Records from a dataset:
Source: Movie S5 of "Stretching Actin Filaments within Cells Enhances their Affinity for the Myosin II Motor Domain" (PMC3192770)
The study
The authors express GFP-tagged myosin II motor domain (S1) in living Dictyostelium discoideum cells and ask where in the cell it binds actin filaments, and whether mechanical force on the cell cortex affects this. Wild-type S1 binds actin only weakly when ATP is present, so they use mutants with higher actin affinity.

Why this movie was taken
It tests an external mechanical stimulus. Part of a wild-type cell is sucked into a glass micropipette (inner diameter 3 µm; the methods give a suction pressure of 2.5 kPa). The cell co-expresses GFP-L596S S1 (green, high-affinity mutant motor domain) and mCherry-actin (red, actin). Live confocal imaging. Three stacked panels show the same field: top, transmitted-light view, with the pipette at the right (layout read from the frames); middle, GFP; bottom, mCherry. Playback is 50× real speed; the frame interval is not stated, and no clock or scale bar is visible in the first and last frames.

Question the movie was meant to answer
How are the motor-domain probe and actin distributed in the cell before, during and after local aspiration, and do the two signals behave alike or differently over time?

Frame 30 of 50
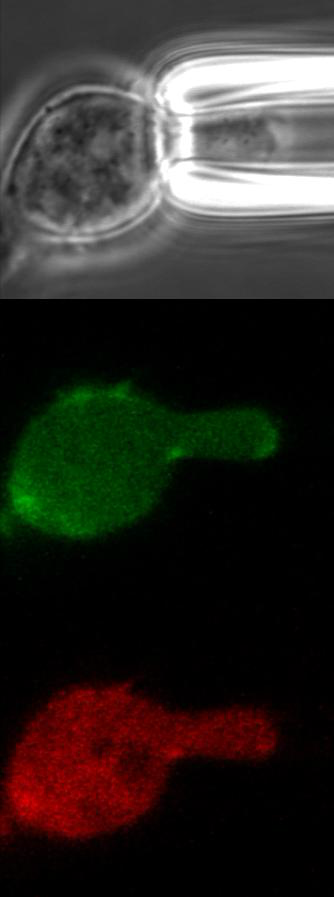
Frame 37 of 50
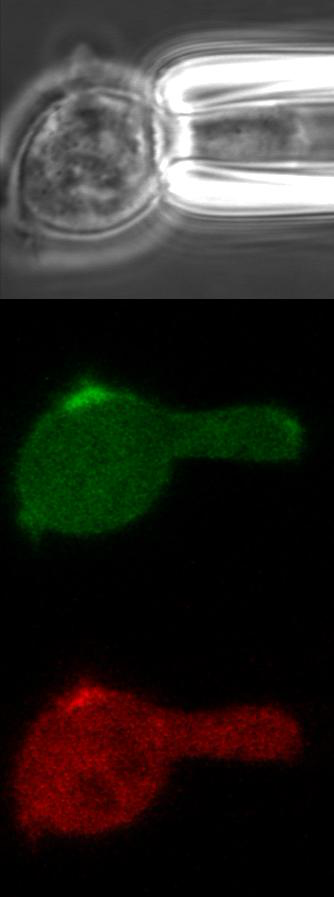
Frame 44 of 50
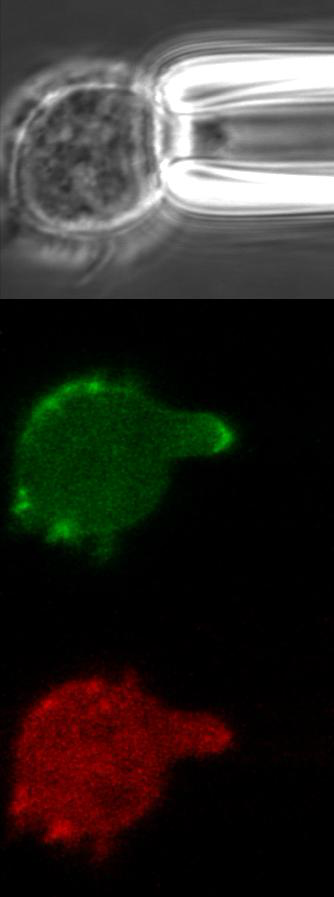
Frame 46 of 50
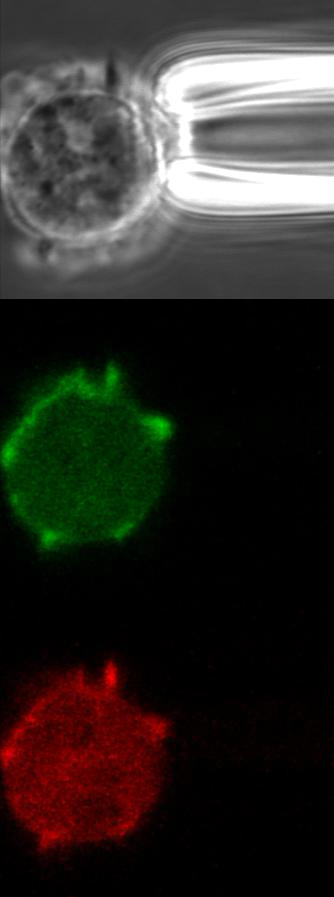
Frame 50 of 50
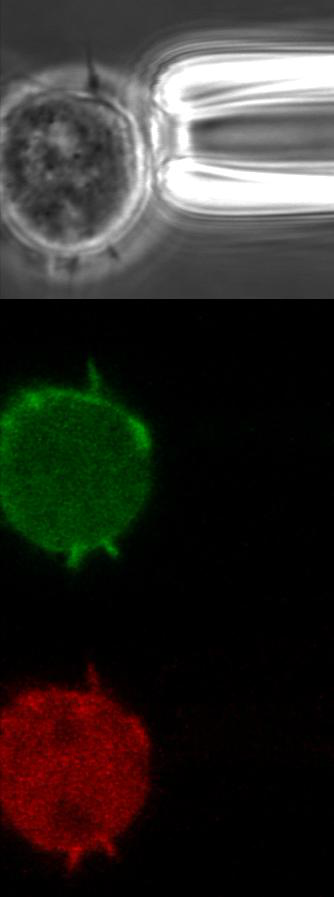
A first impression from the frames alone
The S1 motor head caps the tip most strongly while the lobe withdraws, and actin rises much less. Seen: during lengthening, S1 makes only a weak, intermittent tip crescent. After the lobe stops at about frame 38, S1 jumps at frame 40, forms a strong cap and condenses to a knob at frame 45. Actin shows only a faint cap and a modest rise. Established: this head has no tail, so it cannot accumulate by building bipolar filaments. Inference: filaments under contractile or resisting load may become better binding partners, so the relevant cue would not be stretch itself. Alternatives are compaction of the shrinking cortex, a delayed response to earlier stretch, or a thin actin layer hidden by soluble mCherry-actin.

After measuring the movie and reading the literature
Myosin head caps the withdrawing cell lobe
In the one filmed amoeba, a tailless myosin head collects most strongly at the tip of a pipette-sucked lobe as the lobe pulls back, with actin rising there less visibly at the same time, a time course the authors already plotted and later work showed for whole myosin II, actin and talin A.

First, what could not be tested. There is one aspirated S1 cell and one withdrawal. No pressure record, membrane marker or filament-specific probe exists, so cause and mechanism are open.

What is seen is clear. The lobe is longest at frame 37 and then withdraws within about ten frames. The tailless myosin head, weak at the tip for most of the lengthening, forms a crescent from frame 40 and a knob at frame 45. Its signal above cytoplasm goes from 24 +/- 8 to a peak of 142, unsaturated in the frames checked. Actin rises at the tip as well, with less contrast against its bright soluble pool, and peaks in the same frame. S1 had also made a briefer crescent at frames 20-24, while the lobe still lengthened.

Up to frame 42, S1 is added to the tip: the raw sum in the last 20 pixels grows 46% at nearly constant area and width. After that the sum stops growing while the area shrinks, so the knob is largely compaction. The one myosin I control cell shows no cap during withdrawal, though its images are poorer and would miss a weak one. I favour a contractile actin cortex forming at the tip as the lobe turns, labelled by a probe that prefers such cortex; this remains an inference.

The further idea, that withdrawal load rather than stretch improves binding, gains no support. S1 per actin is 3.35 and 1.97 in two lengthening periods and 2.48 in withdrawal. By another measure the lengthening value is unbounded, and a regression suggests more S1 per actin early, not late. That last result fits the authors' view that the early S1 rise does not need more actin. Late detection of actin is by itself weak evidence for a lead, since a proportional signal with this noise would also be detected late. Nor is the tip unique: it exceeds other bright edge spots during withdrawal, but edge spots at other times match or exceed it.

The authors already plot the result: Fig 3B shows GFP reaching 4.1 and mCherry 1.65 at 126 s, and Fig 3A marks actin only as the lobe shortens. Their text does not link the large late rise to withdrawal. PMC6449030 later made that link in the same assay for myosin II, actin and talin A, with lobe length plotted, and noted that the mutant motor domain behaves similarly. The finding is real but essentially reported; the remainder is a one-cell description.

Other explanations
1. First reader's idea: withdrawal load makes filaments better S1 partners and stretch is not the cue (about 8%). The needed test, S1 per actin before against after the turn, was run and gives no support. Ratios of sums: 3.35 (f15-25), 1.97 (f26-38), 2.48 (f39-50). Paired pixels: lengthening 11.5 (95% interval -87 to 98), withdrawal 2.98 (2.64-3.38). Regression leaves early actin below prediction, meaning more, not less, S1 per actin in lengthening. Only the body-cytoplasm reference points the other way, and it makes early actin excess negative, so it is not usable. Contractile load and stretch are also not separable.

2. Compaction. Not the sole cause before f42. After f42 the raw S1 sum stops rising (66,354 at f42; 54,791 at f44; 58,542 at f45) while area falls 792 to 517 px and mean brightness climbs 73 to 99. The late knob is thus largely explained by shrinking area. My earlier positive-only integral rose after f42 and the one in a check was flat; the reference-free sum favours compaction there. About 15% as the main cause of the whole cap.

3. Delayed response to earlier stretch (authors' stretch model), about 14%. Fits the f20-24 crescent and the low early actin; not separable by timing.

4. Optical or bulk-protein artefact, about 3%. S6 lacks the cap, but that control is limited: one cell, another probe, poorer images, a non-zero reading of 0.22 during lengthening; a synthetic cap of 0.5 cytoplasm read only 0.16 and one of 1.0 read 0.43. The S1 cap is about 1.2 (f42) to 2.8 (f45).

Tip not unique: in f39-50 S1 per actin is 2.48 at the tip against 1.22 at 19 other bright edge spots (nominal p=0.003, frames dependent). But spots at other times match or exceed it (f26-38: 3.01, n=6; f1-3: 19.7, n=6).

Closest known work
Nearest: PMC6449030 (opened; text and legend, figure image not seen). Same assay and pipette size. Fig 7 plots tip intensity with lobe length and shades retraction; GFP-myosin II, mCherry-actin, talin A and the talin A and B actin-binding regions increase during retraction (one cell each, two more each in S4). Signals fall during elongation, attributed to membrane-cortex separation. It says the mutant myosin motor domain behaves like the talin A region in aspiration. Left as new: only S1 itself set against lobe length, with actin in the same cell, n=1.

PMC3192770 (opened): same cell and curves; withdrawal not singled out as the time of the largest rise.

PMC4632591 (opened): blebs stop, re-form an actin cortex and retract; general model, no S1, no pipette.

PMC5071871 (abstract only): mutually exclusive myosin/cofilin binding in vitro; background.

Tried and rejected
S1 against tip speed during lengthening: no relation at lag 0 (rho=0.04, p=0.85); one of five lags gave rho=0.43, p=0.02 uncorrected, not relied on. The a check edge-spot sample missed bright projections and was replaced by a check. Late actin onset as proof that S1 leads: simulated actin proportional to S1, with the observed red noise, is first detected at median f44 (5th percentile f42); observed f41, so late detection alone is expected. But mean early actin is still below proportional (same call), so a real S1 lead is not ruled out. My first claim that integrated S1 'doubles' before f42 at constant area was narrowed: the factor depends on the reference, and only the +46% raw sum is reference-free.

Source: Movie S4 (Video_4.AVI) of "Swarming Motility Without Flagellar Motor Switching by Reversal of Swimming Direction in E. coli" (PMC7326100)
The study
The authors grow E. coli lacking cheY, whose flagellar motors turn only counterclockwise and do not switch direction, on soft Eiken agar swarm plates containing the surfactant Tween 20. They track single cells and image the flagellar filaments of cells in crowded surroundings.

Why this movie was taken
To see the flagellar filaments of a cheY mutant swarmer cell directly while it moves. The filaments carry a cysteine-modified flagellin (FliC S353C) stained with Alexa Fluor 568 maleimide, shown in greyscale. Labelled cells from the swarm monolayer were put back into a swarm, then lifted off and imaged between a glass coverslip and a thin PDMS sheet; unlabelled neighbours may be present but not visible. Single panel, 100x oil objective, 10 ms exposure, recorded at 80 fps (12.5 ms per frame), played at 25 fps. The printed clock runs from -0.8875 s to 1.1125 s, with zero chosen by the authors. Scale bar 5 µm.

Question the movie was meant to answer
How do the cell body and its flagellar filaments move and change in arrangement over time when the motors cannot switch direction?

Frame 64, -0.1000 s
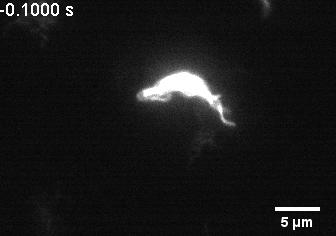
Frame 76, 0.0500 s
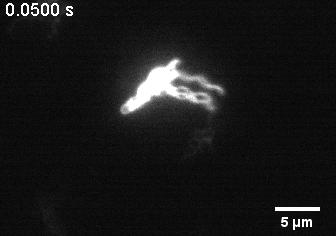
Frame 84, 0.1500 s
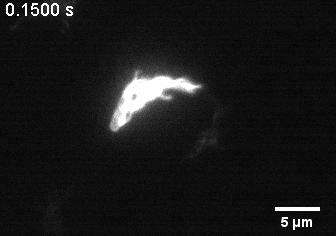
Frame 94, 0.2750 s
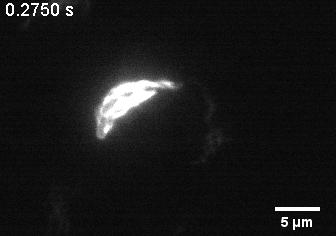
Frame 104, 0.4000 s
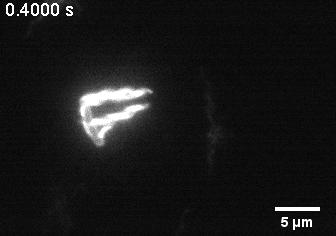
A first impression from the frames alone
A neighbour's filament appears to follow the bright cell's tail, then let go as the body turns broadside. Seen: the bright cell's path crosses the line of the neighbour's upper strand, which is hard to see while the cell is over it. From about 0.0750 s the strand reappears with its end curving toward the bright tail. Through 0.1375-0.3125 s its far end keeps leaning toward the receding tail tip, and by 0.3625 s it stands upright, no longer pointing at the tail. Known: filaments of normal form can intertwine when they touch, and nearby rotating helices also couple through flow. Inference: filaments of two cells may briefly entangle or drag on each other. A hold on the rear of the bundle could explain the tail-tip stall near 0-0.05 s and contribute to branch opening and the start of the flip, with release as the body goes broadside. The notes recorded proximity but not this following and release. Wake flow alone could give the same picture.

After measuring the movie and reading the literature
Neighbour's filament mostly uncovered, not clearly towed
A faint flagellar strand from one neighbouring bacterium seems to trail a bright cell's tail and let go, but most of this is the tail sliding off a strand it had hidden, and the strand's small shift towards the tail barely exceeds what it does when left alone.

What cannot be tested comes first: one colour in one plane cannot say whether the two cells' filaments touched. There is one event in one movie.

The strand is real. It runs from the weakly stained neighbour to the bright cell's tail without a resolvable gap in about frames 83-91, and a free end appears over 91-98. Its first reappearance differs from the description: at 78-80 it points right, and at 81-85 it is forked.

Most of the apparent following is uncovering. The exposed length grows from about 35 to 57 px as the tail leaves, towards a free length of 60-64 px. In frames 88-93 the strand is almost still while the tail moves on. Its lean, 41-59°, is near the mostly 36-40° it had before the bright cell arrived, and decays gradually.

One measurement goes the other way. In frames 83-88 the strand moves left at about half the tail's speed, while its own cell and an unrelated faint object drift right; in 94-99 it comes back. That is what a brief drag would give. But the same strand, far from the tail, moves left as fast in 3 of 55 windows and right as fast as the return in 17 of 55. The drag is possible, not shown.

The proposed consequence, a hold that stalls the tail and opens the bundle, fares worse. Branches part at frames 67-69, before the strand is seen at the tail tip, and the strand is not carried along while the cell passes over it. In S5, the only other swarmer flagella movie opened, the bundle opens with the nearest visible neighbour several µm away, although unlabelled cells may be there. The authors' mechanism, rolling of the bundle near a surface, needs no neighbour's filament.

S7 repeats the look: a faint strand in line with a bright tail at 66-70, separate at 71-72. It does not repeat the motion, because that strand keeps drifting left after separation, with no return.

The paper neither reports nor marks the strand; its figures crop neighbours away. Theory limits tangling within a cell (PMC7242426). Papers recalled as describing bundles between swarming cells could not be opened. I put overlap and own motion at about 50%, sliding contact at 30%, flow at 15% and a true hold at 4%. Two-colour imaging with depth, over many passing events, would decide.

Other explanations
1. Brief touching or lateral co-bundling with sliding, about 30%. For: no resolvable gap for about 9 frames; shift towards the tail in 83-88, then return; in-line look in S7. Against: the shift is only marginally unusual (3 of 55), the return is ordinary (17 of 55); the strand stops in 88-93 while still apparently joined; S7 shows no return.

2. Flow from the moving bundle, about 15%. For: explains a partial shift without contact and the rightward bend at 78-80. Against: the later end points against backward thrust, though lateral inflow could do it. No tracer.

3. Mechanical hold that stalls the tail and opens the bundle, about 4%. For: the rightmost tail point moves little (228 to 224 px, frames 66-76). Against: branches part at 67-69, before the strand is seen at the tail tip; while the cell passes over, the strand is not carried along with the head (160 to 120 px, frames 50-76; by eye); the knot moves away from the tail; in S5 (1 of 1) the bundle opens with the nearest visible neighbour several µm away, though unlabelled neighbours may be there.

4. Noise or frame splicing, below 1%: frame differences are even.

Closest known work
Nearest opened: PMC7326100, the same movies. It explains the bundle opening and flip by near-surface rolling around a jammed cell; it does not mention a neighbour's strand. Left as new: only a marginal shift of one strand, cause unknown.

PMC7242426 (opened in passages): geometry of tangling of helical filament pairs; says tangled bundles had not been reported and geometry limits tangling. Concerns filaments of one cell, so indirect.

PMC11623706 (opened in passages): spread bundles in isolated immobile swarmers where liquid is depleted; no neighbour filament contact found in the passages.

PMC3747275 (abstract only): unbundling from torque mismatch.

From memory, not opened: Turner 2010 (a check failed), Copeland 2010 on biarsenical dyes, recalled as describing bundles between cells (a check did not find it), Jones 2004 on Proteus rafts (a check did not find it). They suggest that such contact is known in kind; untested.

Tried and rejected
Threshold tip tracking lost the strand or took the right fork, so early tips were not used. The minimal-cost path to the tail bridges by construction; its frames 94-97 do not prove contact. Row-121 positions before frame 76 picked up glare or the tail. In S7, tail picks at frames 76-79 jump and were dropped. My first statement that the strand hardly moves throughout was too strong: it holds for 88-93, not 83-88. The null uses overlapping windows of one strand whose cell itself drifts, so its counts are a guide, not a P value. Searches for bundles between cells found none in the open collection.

> TASK ITEM
For the string "motors", work out how many lines of the data contain it; answer with the number alone.

> REPLY
2